- **THE RECORDS**
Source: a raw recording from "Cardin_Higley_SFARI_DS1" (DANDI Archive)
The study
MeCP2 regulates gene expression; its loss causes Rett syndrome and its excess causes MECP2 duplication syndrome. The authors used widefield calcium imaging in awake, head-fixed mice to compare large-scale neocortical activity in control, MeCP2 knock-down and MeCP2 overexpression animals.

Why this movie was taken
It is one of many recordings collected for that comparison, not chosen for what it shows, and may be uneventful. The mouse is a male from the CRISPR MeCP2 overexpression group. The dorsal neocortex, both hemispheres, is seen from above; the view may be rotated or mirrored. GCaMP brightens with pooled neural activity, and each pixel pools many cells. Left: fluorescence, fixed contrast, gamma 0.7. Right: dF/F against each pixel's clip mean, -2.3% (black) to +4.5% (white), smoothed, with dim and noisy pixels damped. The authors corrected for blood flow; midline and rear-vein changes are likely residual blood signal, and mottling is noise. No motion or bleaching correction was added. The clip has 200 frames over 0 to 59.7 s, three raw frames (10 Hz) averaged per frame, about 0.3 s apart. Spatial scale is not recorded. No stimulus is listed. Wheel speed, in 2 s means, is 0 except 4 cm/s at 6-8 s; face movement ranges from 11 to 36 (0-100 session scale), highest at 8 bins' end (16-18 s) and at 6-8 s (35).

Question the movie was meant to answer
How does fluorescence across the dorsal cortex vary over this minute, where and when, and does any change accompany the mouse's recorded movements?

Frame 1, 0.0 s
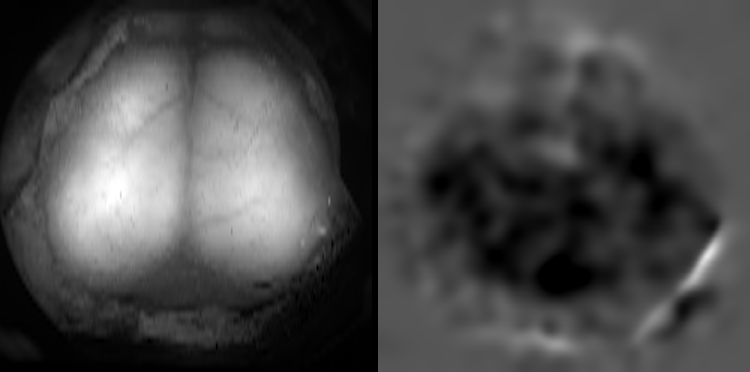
The two hemispheres of a living mouse neocortex lie side by side here, separated by the midline vessel, with finer vessels branching over the surface. The narrower end is probably frontal and the broad end posterior, where visual and retrosplenial areas would lie. When neurons fire, calcium enters them and GCaMP brightens, so each pixel pools the activity of many cell bodies and their processes. Local circuits, long-range and callosal connections, thalamic input and neuromodulators such as acetylcholine and noradrenaline shape this activity. In other awake mice, running and facial movement usually raise it over much of the dorsal cortex. Excess MeCP2, a chromatin-binding regulator of gene expression, could shift this balance, but one animal without a control cannot show that.

At the start, the cortex is in a relatively quiet state: dF/F is below the clip mean across most of both hemispheres, especially in middle and posterior areas, and closer to the mean frontally. The wheel is still, which fits low arousal but does not prove it. The deepest dip, at the rear midline, is probably residual blood signal. The raw brightness differences between regions more likely reflect expression and illumination than activity.

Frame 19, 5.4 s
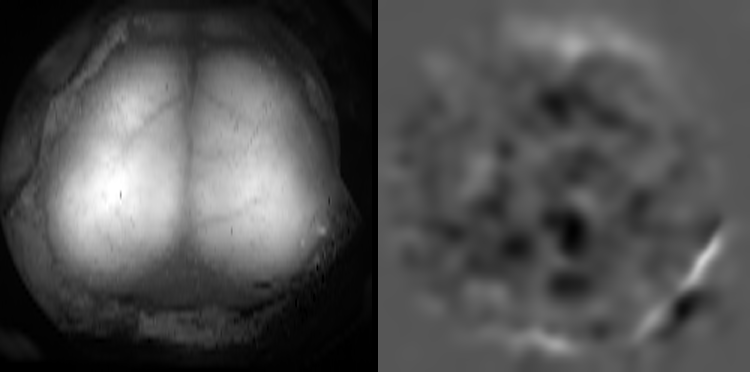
The cortex leaves its initial low state, with pooled activity recovering toward the clip mean across both hemispheres. The deficit is still broad until 1.2 s, at about 1% below the mean, and most of it lifts in one step by 1.5 s. By 4.2-4.5 s much of the medial cortex and one hemisphere sits near or slightly above the mean, while the posterolateral part of the other stays lower. The cortex then slips back to about 0.5% below the mean at 4.8-5.1 s, and a mild, widespread deficit remains at 5.4 s.

A change this broad and bilateral, taking seconds, probably reflects a shift in shared drive, from neuromodulators or thalamocortical and callosal input, rather than one sensory area responding. It happens while the wheel is still, so running did not cause it; a slow rise in arousal is possible but untested here. Incompletely corrected blood volume could contribute, especially as the rear-midline dip also shrinks over these seconds. The mismatch along one posterolateral window edge stays constant while the cortex recovers, so displacement of that margin does not explain the change. The brightening at the frontal rim lies in dim tissue and cannot confidently be called neural.

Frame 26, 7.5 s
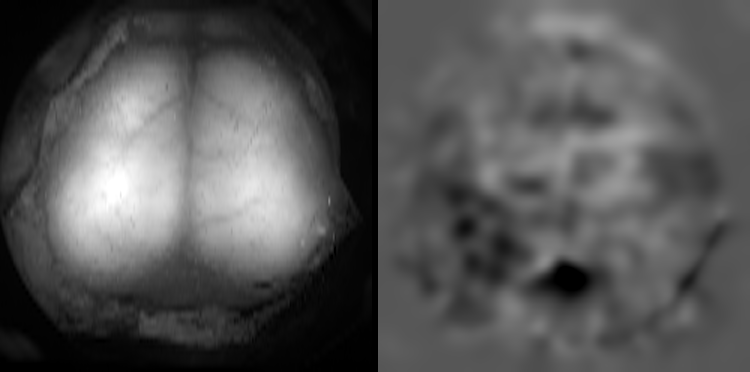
Neurons across both hemispheres become active together in a strong burst, centred on middle cortex. Within 0.3 s, dF/F there goes from just below the mean to 3.5-4% above it. The activity then holds at about 3-4% until 6.6 s, larger in one hemisphere and roughly half as strong frontally, before falling over the next 0.9 s. Paired mid-cortical patches stand out as it shrinks at 6.6-6.9 s. By 7.5 s one side's middle cortex is still about 1% up, while posterolateral cortex of the other is below the mean.

The burst roughly coincides with the 6-8 s run and raised face movement, beginning just before that bin, though 2 s means cannot order them. Probably motor commands, limb and trunk feedback and an arousal surge sustain it together; the patches may include limb and trunk somatosensory cortex. The steep rise and second-long fall suit GCaMP better than slow blood flow. One posterolateral margin shifts during the run and does not return, while the opposite frontal margin stays put, so something moved locally; so small an in-plane shift would change middle cortex by only a few tenths of a percent. The rear-midline flash may be motion or blood: large draining veins lose blood early in locomotion in other mice (PMC11931294), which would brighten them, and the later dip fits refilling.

- **EXERCISE DESCRIPTION**
All lines carrying the word "movie" must be copied from the data above.

- **WRITTEN SOLUTION**
Why this movie was taken
Question the movie was meant to answer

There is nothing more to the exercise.